Zealots? Now let me say this right up front if you are an anti-smoking zealot you probably aren't going to like this entry. So you may want to go read "How to impose my will on people that don't want it" on one of the other blogs.
I'll start by saying "Hi, I'm Barry and I'm an addict!" up until 2 years ago I smoked two packs a day for 42 years. I finally quit after a couple of attempts because it was getting harder and harder to breath. I smoked my last cigarette on May 28, 2007, and as a test of my resolve I keep two open packs on the top of my refrigerator still today.
As many of you know I started working out about 2 months ago and I do 3 miles on the treadmill three days a week plus lift weights to tone. Everyone has the Achilles heel and mine has always been my lungs. As a kid I had pneumonia 3 times and I burnt my bronchial tubes with a pesticide when I was in my middle 30's. Plus I enjoy working on cars and home improvement projects so I've sucked back more than my share of drywall dust and brake dust, probably 10 times what the average person might in their lifetime.

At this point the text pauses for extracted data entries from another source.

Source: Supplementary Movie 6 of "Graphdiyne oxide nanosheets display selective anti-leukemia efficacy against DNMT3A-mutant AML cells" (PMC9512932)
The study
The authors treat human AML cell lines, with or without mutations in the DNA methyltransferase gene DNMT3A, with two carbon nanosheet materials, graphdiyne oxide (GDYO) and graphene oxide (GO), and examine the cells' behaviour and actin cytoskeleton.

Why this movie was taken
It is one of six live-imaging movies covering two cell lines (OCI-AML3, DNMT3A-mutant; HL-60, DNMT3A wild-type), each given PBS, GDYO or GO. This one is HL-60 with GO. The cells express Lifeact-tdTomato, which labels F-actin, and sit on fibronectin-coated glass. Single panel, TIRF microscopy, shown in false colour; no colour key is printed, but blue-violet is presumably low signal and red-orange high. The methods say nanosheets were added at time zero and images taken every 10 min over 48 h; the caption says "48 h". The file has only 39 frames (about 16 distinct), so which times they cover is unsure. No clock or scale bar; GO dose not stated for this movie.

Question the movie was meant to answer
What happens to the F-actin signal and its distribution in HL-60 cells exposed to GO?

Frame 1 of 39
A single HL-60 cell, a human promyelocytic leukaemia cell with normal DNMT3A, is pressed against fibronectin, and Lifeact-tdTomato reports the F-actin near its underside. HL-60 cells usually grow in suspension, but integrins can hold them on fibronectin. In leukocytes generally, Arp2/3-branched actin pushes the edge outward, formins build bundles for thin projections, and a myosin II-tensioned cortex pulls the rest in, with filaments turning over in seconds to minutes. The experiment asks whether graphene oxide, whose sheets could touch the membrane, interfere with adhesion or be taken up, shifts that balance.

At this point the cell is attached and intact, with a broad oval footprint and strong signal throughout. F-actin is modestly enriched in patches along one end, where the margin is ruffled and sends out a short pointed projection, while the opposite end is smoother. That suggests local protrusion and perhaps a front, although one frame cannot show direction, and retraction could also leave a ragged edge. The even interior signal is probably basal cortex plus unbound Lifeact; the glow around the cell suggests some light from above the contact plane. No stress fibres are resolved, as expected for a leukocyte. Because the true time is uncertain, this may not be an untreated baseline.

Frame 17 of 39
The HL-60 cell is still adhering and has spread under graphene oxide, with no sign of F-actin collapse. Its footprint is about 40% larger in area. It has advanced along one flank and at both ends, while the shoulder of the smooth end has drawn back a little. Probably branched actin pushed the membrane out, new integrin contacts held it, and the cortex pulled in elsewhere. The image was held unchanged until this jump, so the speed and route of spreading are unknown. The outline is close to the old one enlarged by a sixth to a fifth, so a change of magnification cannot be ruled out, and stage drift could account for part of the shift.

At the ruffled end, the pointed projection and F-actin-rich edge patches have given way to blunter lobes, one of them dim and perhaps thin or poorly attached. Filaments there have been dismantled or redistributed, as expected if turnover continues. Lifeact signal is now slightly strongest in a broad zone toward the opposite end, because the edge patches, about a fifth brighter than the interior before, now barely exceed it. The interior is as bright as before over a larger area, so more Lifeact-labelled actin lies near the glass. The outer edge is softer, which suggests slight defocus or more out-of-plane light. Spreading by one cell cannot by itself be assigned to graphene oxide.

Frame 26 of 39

No, I'm not making a dating profile but I thought I give you some background that I understand respiratory problems and risks. I saw my Mother die from COPD and the associated treatment but I still defend a persons right to light up. Until the time our elected officials have the balls to give up the PAC and Lobbyist Contributions from the tobacco industry, and make smoking illegal I believe every adult over the age of 18 has the right to make a choice. Smoke or not smoke that is the question! I have several pet peeves when it comes to the smoking zealots and I thought I'd share them here with you.
The New Tobacco Tax:
Today President Obama's new tax on tobacco products went into effect. In levying this tax it does two things, it again puts an undue financial burden on those that earn under the median income in this country and secondly in doing so Mr. Obama has broken another campaign promise. During his campaign Mr. Obama promise not to enact any tax that will effect those earning under $250,000 annually.
The 62-cent tax hike on tobacco products to fund a federal children's insurance program became effective Wednesday. I admire his cause, and unlike local Legislators such as Governor Granholm here in Michigan who raises taxes on cigarettes every year to offset our financial crisis, I truly believe Obama's thought is funding for the children. I also believe that he might feel this extra cost may persuade some people to quit.

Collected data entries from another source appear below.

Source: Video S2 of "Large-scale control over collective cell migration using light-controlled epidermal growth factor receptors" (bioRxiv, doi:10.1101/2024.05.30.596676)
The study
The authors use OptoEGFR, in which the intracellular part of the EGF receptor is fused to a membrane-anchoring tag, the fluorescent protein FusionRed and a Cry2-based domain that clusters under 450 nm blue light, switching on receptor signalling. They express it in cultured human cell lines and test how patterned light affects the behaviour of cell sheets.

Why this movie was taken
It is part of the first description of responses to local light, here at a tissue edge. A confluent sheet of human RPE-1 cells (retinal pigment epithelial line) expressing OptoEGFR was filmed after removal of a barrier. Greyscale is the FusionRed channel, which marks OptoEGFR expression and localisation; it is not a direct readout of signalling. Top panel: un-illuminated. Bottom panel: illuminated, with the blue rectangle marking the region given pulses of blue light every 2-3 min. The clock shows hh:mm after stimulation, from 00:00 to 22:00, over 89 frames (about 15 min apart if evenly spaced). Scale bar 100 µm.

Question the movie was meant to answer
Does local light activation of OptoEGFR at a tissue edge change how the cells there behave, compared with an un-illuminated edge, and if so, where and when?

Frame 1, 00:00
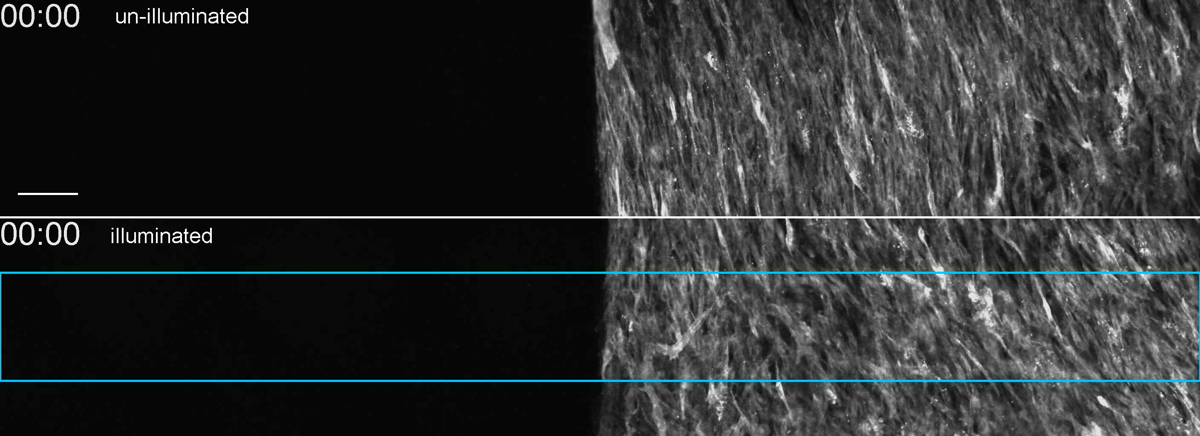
RPE-1 cells form a confluent, elongated, migratory sheet whose members crawl by extending actin-rich lamellipodia while staying loosely coupled to neighbours. When a barrier is lifted, the border cells gain free space on one side, and in epithelia generally they respond by protruding into it and drawing followers along, partly through EGF receptor signalling to ERK, PI3K and Rac. OptoEGFR carries the receptor's intracellular part on a membrane anchor, so blue light rather than ligand should cluster it and start that signalling. The experiment asks whether switching it on in one strip, running from the free space deep into the sheet, changes edge advance, interior motion, or both. The second sheet and the unlit flanks of the lit one serve as comparisons.

At 00:00 both sheets still hold the nearly straight border left by the barrier, and no cells have entered the gap. Cells are packed as spindles, mostly aligned along or obliquely to the edge, so they are not yet oriented toward free space. FusionRed varies from cell to cell, so responsiveness to light may vary too. Inside the future lit strip, cells near the edge are already less uniformly aligned than in the control, a starting difference to remember when judging later reorientation.

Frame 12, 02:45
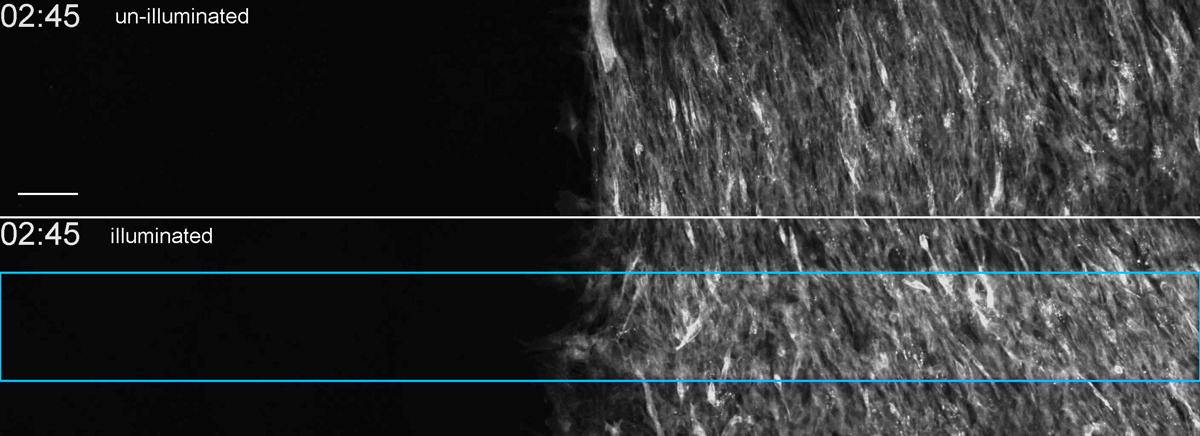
Border cells have begun to invade the free space, and the sheet with the lit strip is doing so along more of its edge. In the strip, broad, faintly labelled protrusions emerge within about 30-60 min; by 02:45 a nearly continuous apron reaches about 80 µm beyond the old border and its finest processes about 130 µm, with cell bodies starting to follow. The control sends out only a few isolated protrusions, while its main cell front hardly moves. Clustered OptoEGFR probably drives Rac- and PI3K-dependent lamellipodia here, since this is too early for growth to explain the advance.

The edge response is not confined to the light: the unlit flank below the strip advances as far, and the one above more modestly. Ordinary outgrowth, scattered light, pulling by neighbours or a pre-existing difference could each account for that.

Deeper inside, unlit cells on both sides glide toward the strip along their long axes, at roughly 2-4 µm per hour from the first hour, while control cells show no net drift. FusionRed rises about 20% in the strip as its dark gaps fill, so cells are probably packing into the light as well as leaving at the edge.

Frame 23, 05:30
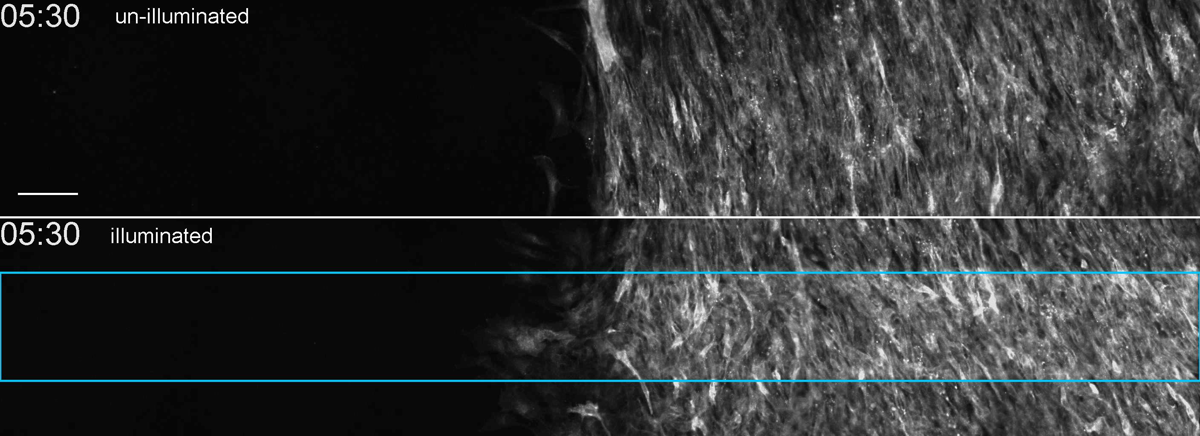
The border cells of the lit sheet are now dispersing as well as protruding: they crawl out flattened and loosely connected, thinning the tissue behind them. In the strip, a leading group reaches about 200 µm beyond the old border, well ahead of its 02:45 position. The dense, strongly labelled front hardly advances, so motility at the margin, probably lamellipodial and Rac-driven, accounts for the gain better than sheet-wide pushing.

In the control, a few border cells escape singly. One becomes a crescent, with a broad leading edge and a thin tail toward the sheet, so free space alone permits polarised migration but recruits few cells. Both unlit flanks of the lit sheet also shed cells, so spread of the response or a looser starting border remains possible.

Deeper inside, cells keep converging on the strip: those above and below it creep toward it at roughly 2.5 and 4 µm per hour. FusionRed there is now about 25% above its start and dark gaps shrink further, consistent with crowding by incoming cells. Cells more than about 100 µm inside the old border show almost no drift toward the gap, so edge and interior respond in different directions.

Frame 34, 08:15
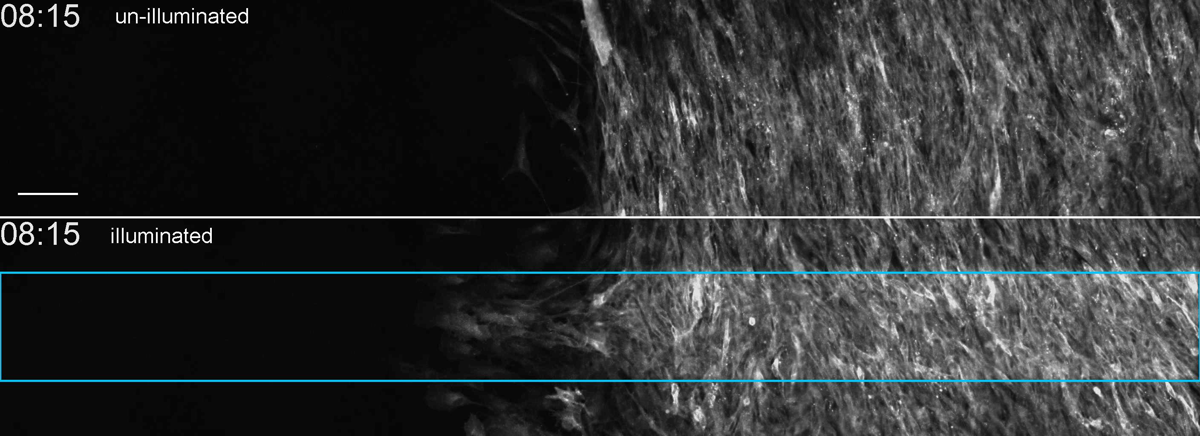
The advance in the lit strip is changing from dispersal of a few leaders into recruitment of cells behind them. The foremost protrusions reach about 300 µm beyond the old border, and elongated, outward-pointing cells now bridge much of the thinned zone between them and the dense sheet. Two strongly labelled border cells show the switch: one turns from lying along the edge to facing the gap with a tail behind, while the other pulls in its rear; each moves roughly 35-50 µm outward. The dense margin is beginning to follow: cells within about 50 µm of the old border now drift outward at roughly 8-12 µm per hour and lose their alignment along it. Sustained OptoEGFR signalling probably polarises these cells, though room vacated by leaders or pulling by them could contribute.

The control front stays put. Its crescent cell crawls about 50 µm farther, trailing a thin tail, so the control differs most in how few cells leave. The flank above the strip gains little, but the one below remains far advanced, so confinement to light is still incomplete. Beyond about 100 µm inside, outward drift fades to almost nothing; there, flank cells instead continue to move sideways into the strip from both sides.

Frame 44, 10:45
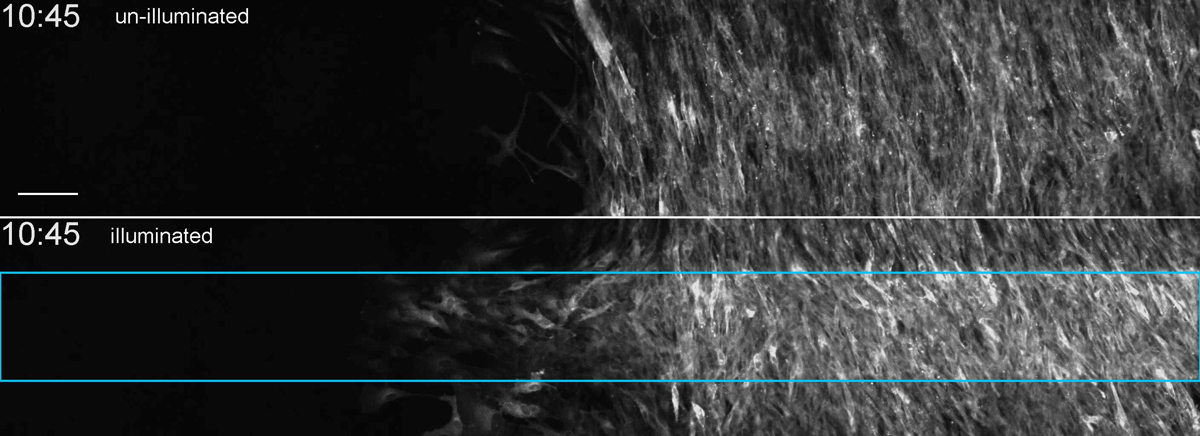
The lit edge keeps advancing by loosening: its cells leave as loosely spaced, polarised crawlers, and cells from beside the strip help supply them. The foremost cells reach roughly 390 µm beyond the old border, some 50-80 µm more in 2.5 h. One strongly labelled follower stretches along its path, holds a long tail for about an hour, then draws its rear outward; another shifts roughly 40 µm. This probably reflects Rac-driven protrusion with slower rear release.

Just inside the old border, the lit margin keeps about nine-tenths of its starting FusionRed, while both flanks have lost almost half and the control about a quarter. Replacements are therefore probably reaching the lit margin. One visible source is the lower flank, where two labelled cells in the gap creep sideways up to the edge of the light. Deeper flank cells keep converging on the strip at about 3-4 µm per hour, and FusionRed there is now about a third above its start, without outward bulk flow beyond about 100 µm.

The control loses a few more cells, which become thin and branched in the gap, while its dense front barely moves. The lower flank matches the strip and the upper one now sends cells outward too, so edge advance is still not confined to light.

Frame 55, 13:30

What he fails to realize is he is hurting those that can afford it the least. Thirty-four percent of the lowest income Americans smoke, compared with 13 percent earning $90,000 a year or more, results from interviews Gallup conducted as part of its Gallup-Healthways Well-Being Index for 2008 indicated. Slightly more than half of today's smokers -- 53 percent -- earn less than $36,000 per year, while 35 percent earn between $36,000 and $89,999 per year, the Princeton, N.J., polling agency reported. Right now those people don't need any additional expenses because unlike the millionaires in Washington they are trying to survive.
The Smoking Zealot:
This is the guy that coughs furiously from 50 feet away when someone lights up, this is the guy that makes comments under his breath but never to your face, this is the guy that writes letters to his Congressman trying every year to get a ban on smoking. This is the guy that believes if you can smell it you're ingesting it and it will kill you, then splashes on enough cheap cologne to smother a small heard of elephants.
This is the guy, while talking to the hostess in a busy restaurant on a Saturday night and she asks "smoking or non-smoking?" he answers "non- smoking" but when she says "fine that will be about 90 minutes" his reply is "first available". What happened to all of the moral indignation and those health concerns there, Cochise? You non-smokers have 200 tables and we smokers have 15. Wait your turn.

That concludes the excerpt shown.